Je sentais pour Oedipe une amitié sévère ;
Oedipe est vertueux, sa vertu m'était chère ;
Mon cœur avec plaisir le voyait élevé
Au trône des thébains qu'il avait conservé.
Cependant sur ses pas aux autels entraînée,
Égine, je sentis dans mon âme étonnée
Des transports inconnus que je ne conçus pas ;
Avec horreur enfin je me vis dans ses bras.

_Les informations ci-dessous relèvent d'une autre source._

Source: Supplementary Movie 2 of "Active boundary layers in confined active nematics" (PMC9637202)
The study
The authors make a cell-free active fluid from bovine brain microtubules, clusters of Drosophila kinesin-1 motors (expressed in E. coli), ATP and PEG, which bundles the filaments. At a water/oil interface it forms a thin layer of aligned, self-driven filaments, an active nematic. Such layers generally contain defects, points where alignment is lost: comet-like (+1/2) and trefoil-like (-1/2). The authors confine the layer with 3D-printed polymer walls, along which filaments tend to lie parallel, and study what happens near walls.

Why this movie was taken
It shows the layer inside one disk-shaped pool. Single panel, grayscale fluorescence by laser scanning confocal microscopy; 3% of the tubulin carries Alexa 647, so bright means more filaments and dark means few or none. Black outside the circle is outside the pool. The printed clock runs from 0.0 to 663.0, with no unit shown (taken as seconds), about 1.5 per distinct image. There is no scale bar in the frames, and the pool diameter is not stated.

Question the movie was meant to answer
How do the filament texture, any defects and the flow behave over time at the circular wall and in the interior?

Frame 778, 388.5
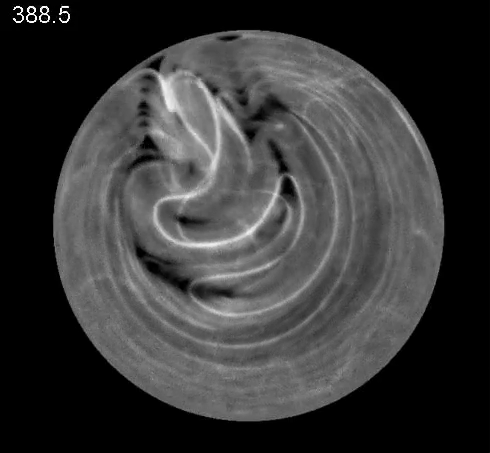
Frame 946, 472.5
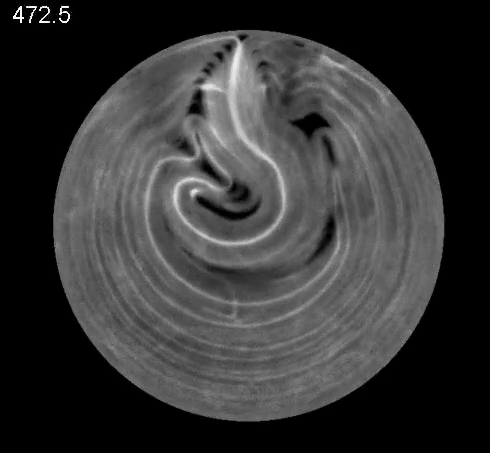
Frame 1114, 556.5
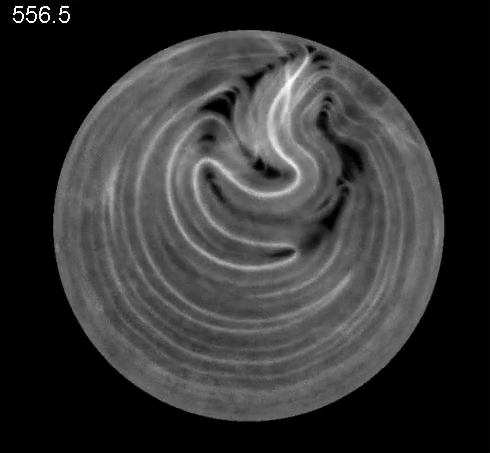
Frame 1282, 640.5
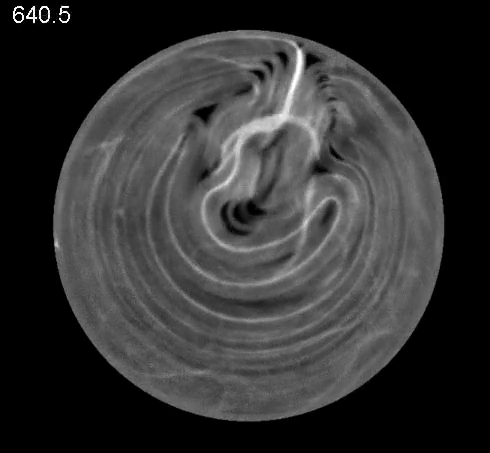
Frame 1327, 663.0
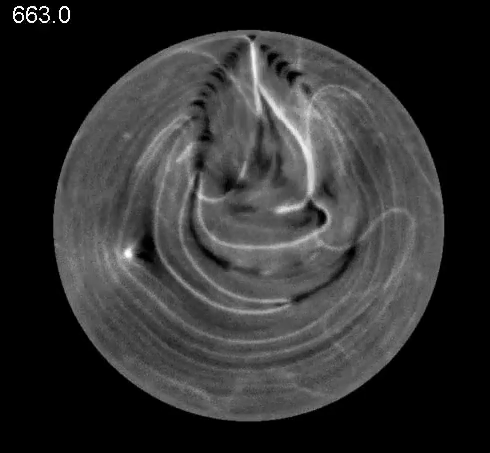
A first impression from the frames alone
The interior rhythm seems to fail before the wall seeds defects, not after. The notes link irregular folding with new wall gaps but leave the order open. Their times give an order in all three cases. The beat lasts to about 324, tight packed folds appear by 333, and the gap opens at 336. The beat lasts to about 444, the fold loosens by 459, and wall voids appear near 472. The beat lasts to about 612, the bundle is disturbed by 627, and the next gap opens at 649.5. A crumpled or displaced bundle may block the inward sink, so incoming wall filaments are compressed and buckle off the wall. The loop would then be interior jam, wall seeding, further irregularity, fusion, then beat. The order comes from the noted times; the causal reading is inference, with only three cases.

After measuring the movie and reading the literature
Slow beats often come before wall tears
In one small pool, unusually long swings of a beating filament bundle were followed by a new tear in the wall layer more often than normal swings (7 of 12 against 8 of 62), but the pool is a single case and nothing shows that the swing causes the tear.

What cannot be answered comes first. Whether a failing bundle causes the wall to tear needs a local perturbation or many pools, and neither exists here. The jam mechanism could be tested, and the test went against it.

One wall defect roots a bright bundle that swings from side to side between two rows of dark crimps. The reader saw three cases in which the swing went wrong before the wall tore. The tearing times are right, and there are 15 births in all. The order is clean in one case. After a long steady beat, peaks spaced 13.5 to 15 apart became 16.5 and 25.5 apart. The interior left its normal shape at 325.5, the wall dimmed at 333, and the void opened at 336. Different interior regions gave onsets of 318 to 330. In the second case the fold departs at 459, about 13 before the tear, but an earlier dip recovered, and the wall had been almost as dim some 20-30 units before the tear. In the third, wall and interior change together at 625-631.

General irregularity predicts nothing: it precedes 15 of 15 births but also 96% of random times outside the regular stretch. A narrower measure does better. When a half-swing lasted beyond 12 units, a birth followed within 15 units in 7 of 12 instances, against 8 of 62 for shorter swings (p=0.024). Leaving out the quiet stretch weakens this to p=0.05, and other tracking settings give 0.006 to 0.087. The limit was chosen after seeing the first case, births cluster, and five long swings had no birth.

If a jam blocked the sink, inflow along the wall should fall before births. It does not over 15 births (p=0.78 for level, 0.91 for deceleration), though the tracker is noisy on real frames. Faster drift of the wall defect coincides with the first failure but is missing in the other two. In the 130 um pinned pool four beats were prolonged, with visibly irregular folds, and no new wall defect was seen; that pool is smaller, so this shows only that irregular beating need not be enough.

I favour one coupled event in which the swing stalls, a flank fades and the wall layer tears last; the link is inferred. The source paper already marks births on an oscillating stress trace and says they come at its extremes, and Supplementary Fig. 3 shows a birth like the second case. What remains is a modest statistical warning sign from a single pool.

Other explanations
1. Interior jam blocks the sink and wall filaments buckle (the reader's reading), about 10%. The needed test came out against it: inflow before 15 births is not lower (2.20 vs 2.06 deg/unit expected, p(low)=0.78) and does not decelerate (p=0.91). For: inflow 1.93 to 1.38 in 324-336, and a minimum of about 0.65 near 625. Against: about 1.3 near 305 with no birth; inflow high at births 2 and 3. Imposed shifts were recovered, but real-frame correlation is about 0.55, so a small local slowing could be missed.
2. Wall-side change first (faster drift of the wall defect), about 12%. In case 1 drift reaches 0.49-0.61 deg/unit at 322-337, beyond its earlier 1% limit of 0.39; 15-unit windows first pass that limit at a start of 315. This coincides with the interior change and does not clearly precede it. There is no such rise in cases 2 and 3, so 1 of 3.
3. Coincidence, shared clustering of irregular beats and births, or tracking disturbed by the births, about 18%. Supported by the base rate and by the p values rising to 0.024-0.087 once the quiet stretch is removed.
4. Imaging artefact: unlikely. Flash only at 15-16.5, slow bleaching (91 to 71), no repeats among kept frames.

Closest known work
Nearest opened: PMC9637202 (source). Same: nucleation linked to the oscillating whole-pool stress, at its maxima or minima; bend instability as mechanism; beating plume. Left as new: prolonged swings raise the frequency of births in the next 15 units (7/12 vs 8/62, one pool). Opathalage et al. 2019, known to me only through PMC9637202: stress minimum just before periodic nucleation; the id I tried from memory is not in the open collection, so not opened. Sanchez et al. beating bundles: not opened. PMC5121334: abstract only, periodic defects on shells, no wall. Eight searches found no paper reporting this lag, but the open collection lacks much of this field.

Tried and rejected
Interior irregularity as a predictor: no specificity. Wall inflow as jam signal: no effect. Distance of births to bundle-angle extremes: p=0.47 or 0.06. My earlier statement that wall drift preceded the first failure is withdrawn: it coincides, in 1 of 3 cases. Wider birth window (9-27 after swing start: 9/12 vs 11/62) dropped because it counts births before the swing is known to be long. Similarity to the previous 60 units: unstable baseline. First Movie 5 kymographs had wrong centres for two pools, redone. Not possible here: local perturbation of the bundle, and many independent pools. Only every third file frame was decoded, which still covers each 1.5-unit clock step.

Cet hymen fut conclu sous un affreux augure ;
Égine, je voyais dans une nuit obscure,
Près d'Oedipe et de moi, je voyais des enfers
Les gouffres éternels à mes pieds entr'ouverts ;
De mon premier époux l'ombre pâle et sanglante
Dans cet abîme affreux paraissait menaçante ;
Il me montrait mon fils, ce fils qui dans mon flanc
Avait été formé de son malheureux sang ;
Ce fils dont ma pieuse et barbare injustice
Avait fait à nos dieux un secret sacrifice ;
De les suivre tous deux ils semblaient m'ordonner ;
Tous deux dans le Tartare ils semblaient m'entraîner.
De sentiments confus mon âme possédée
Se présentait toujours cette effroyable idée ;
Et Philoctète encor trop présent dans mon cœur
De ce trouble fatal augmentait la terreur.

Égine
J'entends du bruit, on vient, je le vois qui s'avance.

Jocaste
C'est lui-même ; je tremble : évitons sa présence.